First, I would charge an admission fee not only to watch the game but to play in it. And the more one pays, the longer one gets to stay in the game.

Second, there should be a price paid for each shot taken, and the easier the shot, the more it should cost.

Third, as for fouls, one should be able to pay the referees, so that they never call any fouls on you (or walking or double dribble violations for that matter).

Fourth – and maybe most important – there is no good reason that the baskets should be the same height for both teams. It should be possible for the team that pays more to have its basket lowered, and for double that amount to have the basket  the other team is going for raised.

Under present rules, those players who are taller and better coordinated and can run faster and jump higher have all the advantages. My rules would exchange the advantages enjoyed by these people for other advantages that would benefit  a different  group, one that  has been poorly served by basketball as now played. That group is the rich.  With my rules, the rich would possess all the "talent" (what it takes to win) and – more in keeping with what occurs in the rest of society –  never lose a game.

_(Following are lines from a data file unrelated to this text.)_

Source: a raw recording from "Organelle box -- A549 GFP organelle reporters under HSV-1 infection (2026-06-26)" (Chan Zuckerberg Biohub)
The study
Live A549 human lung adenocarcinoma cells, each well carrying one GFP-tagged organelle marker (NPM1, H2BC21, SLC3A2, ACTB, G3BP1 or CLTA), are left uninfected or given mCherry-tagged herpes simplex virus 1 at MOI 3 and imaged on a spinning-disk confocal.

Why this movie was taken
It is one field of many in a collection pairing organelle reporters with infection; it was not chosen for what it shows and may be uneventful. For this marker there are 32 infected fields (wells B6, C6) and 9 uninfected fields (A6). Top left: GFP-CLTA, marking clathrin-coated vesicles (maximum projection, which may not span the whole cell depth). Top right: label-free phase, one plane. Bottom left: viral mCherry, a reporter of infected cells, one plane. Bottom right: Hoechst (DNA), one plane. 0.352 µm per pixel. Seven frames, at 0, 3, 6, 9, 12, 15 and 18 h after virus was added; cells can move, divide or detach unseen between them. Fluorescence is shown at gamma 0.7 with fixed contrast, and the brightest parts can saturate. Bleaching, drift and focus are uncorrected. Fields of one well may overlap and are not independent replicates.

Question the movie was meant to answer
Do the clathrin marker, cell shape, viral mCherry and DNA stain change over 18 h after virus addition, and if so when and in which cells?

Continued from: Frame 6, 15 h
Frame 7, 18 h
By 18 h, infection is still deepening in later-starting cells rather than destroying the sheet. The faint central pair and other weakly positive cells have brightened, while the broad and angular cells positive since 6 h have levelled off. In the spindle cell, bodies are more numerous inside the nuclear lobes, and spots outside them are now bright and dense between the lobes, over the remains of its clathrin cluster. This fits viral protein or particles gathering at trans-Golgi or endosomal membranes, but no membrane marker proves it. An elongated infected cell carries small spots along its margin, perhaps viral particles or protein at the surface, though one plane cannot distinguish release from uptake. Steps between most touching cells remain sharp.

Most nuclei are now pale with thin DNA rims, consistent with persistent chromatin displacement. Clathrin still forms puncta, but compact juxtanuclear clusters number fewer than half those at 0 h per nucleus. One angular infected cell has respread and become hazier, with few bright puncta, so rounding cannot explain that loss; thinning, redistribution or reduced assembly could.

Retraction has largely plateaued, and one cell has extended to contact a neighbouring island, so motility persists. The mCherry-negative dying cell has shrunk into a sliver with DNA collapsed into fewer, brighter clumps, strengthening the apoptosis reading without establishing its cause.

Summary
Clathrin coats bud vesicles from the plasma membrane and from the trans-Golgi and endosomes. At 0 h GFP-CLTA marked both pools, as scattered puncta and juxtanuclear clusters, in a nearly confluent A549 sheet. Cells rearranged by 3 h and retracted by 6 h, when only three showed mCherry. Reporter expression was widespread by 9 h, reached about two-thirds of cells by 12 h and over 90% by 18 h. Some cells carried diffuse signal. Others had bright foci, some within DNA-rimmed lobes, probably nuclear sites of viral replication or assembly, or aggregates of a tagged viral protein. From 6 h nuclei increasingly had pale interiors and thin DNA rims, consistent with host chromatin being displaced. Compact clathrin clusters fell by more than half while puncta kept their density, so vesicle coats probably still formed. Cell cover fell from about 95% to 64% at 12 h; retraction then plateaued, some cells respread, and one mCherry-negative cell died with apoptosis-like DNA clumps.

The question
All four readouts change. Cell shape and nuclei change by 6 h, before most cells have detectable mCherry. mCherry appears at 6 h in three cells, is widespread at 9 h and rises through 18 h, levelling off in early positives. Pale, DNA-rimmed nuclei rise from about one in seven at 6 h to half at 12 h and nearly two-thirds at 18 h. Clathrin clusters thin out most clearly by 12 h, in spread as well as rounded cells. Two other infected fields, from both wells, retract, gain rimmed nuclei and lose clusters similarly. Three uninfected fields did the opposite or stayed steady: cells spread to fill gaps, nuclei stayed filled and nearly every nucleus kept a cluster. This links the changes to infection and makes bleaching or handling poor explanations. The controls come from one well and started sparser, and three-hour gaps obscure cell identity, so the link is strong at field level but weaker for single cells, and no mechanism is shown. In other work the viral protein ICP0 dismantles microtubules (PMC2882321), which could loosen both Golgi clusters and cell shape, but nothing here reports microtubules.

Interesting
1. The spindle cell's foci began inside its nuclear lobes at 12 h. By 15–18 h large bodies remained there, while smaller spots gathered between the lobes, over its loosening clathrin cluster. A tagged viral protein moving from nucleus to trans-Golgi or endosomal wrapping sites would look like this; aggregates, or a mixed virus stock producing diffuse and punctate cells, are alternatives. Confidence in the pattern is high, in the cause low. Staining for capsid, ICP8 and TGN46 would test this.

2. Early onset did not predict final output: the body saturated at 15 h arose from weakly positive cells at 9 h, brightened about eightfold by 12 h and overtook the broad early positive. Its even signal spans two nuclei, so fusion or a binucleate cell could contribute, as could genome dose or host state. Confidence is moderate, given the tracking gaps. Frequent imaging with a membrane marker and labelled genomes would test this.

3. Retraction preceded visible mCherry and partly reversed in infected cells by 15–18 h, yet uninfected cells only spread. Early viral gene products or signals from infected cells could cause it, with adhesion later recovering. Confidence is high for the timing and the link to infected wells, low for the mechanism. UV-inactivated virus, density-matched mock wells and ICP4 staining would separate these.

The (ostensible) goal is to educate people about how capitalism really works. But if we are going to play the game of caricatures, I’d like to see a "democratic NBA."  The vote of the crowd determines who wins the game.  Your points can be taken away from you at any time and given to the other team.  And note that foreign policy — arguably the most important thing our government does — is determined solely by the vote of the crowd of the home team.